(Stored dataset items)
[Start of section]
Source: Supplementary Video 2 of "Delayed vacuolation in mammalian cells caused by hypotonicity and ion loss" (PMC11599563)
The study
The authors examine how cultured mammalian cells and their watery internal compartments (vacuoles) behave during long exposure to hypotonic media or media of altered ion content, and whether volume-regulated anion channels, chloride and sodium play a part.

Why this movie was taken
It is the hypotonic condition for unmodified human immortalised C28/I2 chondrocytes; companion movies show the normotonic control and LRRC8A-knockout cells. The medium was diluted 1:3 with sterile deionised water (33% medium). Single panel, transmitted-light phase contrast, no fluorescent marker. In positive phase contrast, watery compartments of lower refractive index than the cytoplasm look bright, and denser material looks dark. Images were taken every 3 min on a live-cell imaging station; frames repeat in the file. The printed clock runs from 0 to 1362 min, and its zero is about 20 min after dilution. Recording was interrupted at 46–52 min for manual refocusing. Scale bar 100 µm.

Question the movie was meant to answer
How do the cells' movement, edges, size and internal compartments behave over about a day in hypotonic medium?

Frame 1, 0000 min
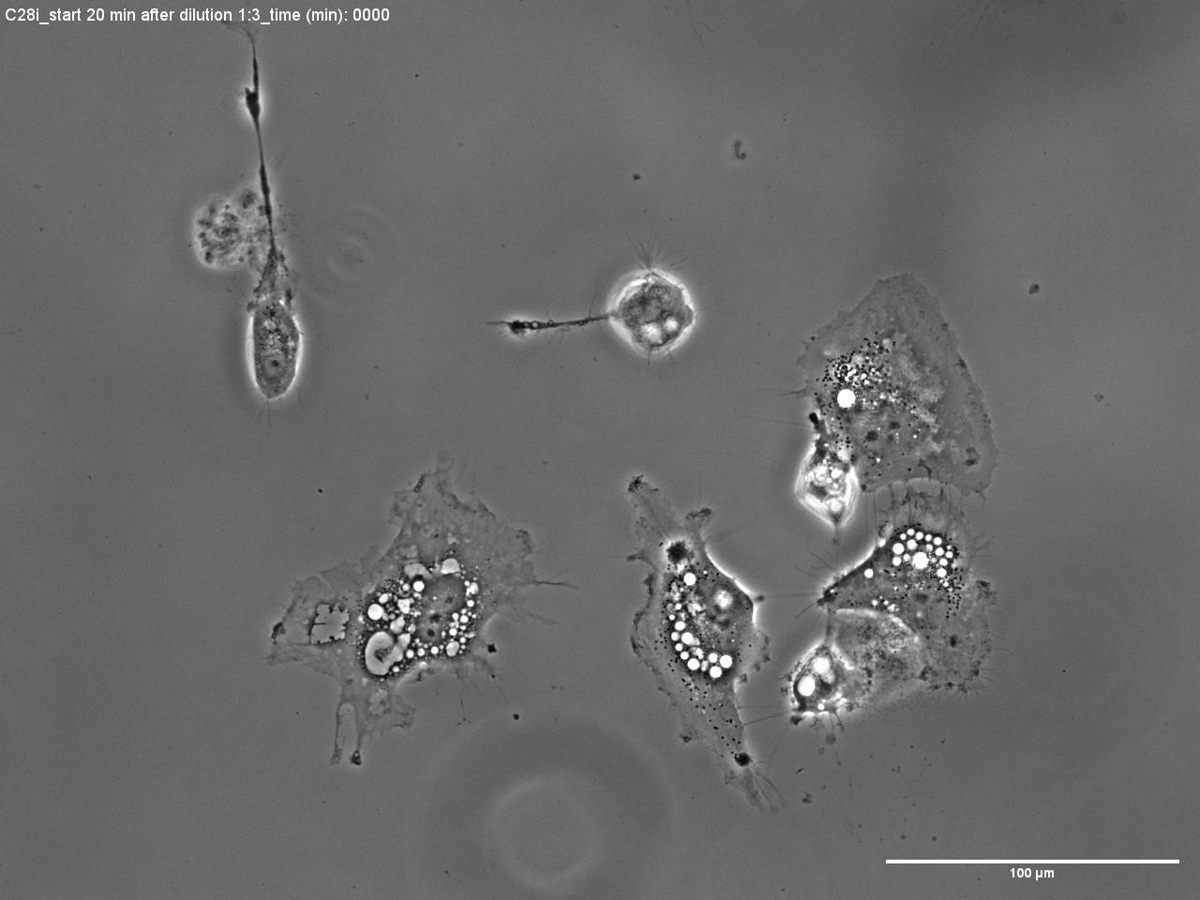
These are human chondrocytes spread singly or in small groups on a culture surface, each a water-permeable membrane around salts, proteins and organelles, braced by an actin cortex and adhesions. Diluting the medium to one third draws water in. In this cell line in suspension, a milder dilution opens swelling-activated chloride currents of the kind LRRC8A channels carry, and volume has recovered only partly after an hour [PMC7691427]; chloride, organic osmolytes and potassium are thought to leave, with water following. The movie asks what a day of stronger dilution does to these cells and to their watery compartments.

At clock zero the cells are about 20 minutes into the challenge, so the fastest swelling has gone unrecorded. Several already carry many round, phase-bright vacuoles, clustered around the nucleus and up to several micrometres wide, while their outer lamellae stay thin and mostly free of them. Without a pre-dilution frame, I cannot say how many are new; swollen endosomes or lysosomes are a likely source. The small dark granules are denser bodies, possibly lipid droplets. Most spread cells keep broad lamellae, and fine fibres bridge neighbours or fringe their edges, suggesting recent retraction. Others are compact or rounded, two trailing long thin processes, one with a granular body, probably a dead cell's remains, beside it.

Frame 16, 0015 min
[End of section]
- **EXERCISE OBJECTIVE**
Would you retype every record above exactly, leaving out the pictures?

- **RESPONSE TO THIS TASK**
Source: Supplementary Video 2 of "Delayed vacuolation in mammalian cells caused by hypotonicity and ion loss" (PMC11599563)
The study
The authors examine how cultured mammalian cells and their watery internal compartments (vacuoles) behave during long exposure to hypotonic media or media of altered ion content, and whether volume-regulated anion channels, chloride and sodium play a part.

Why this movie was taken
It is the hypotonic condition for unmodified human immortalised C28/I2 chondrocytes; companion movies show the normotonic control and LRRC8A-knockout cells. The medium was diluted 1:3 with sterile deionised water (33% medium). Single panel, transmitted-light phase contrast, no fluorescent marker. In positive phase contrast, watery compartments of lower refractive index than the cytoplasm look bright, and denser material looks dark. Images were taken every 3 min on a live-cell imaging station; frames repeat in the file. The printed clock runs from 0 to 1362 min, and its zero is about 20 min after dilution. Recording was interrupted at 46–52 min for manual refocusing. Scale bar 100 µm.

Question the movie was meant to answer
How do the cells' movement, edges, size and internal compartments behave over about a day in hypotonic medium?

Frame 1, 0000 min
These are human chondrocytes spread singly or in small groups on a culture surface, each a water-permeable membrane around salts, proteins and organelles, braced by an actin cortex and adhesions. Diluting the medium to one third draws water in. In this cell line in suspension, a milder dilution opens swelling-activated chloride currents of the kind LRRC8A channels carry, and volume has recovered only partly after an hour [PMC7691427]; chloride, organic osmolytes and potassium are thought to leave, with water following. The movie asks what a day of stronger dilution does to these cells and to their watery compartments.

At clock zero the cells are about 20 minutes into the challenge, so the fastest swelling has gone unrecorded. Several already carry many round, phase-bright vacuoles, clustered around the nucleus and up to several micrometres wide, while their outer lamellae stay thin and mostly free of them. Without a pre-dilution frame, I cannot say how many are new; swollen endosomes or lysosomes are a likely source. The small dark granules are denser bodies, possibly lipid droplets. Most spread cells keep broad lamellae, and fine fibres bridge neighbours or fringe their edges, suggesting recent retraction. Others are compact or rounded, two trailing long thin processes, one with a granular body, probably a dead cell's remains, beside it.

Frame 16, 0015 min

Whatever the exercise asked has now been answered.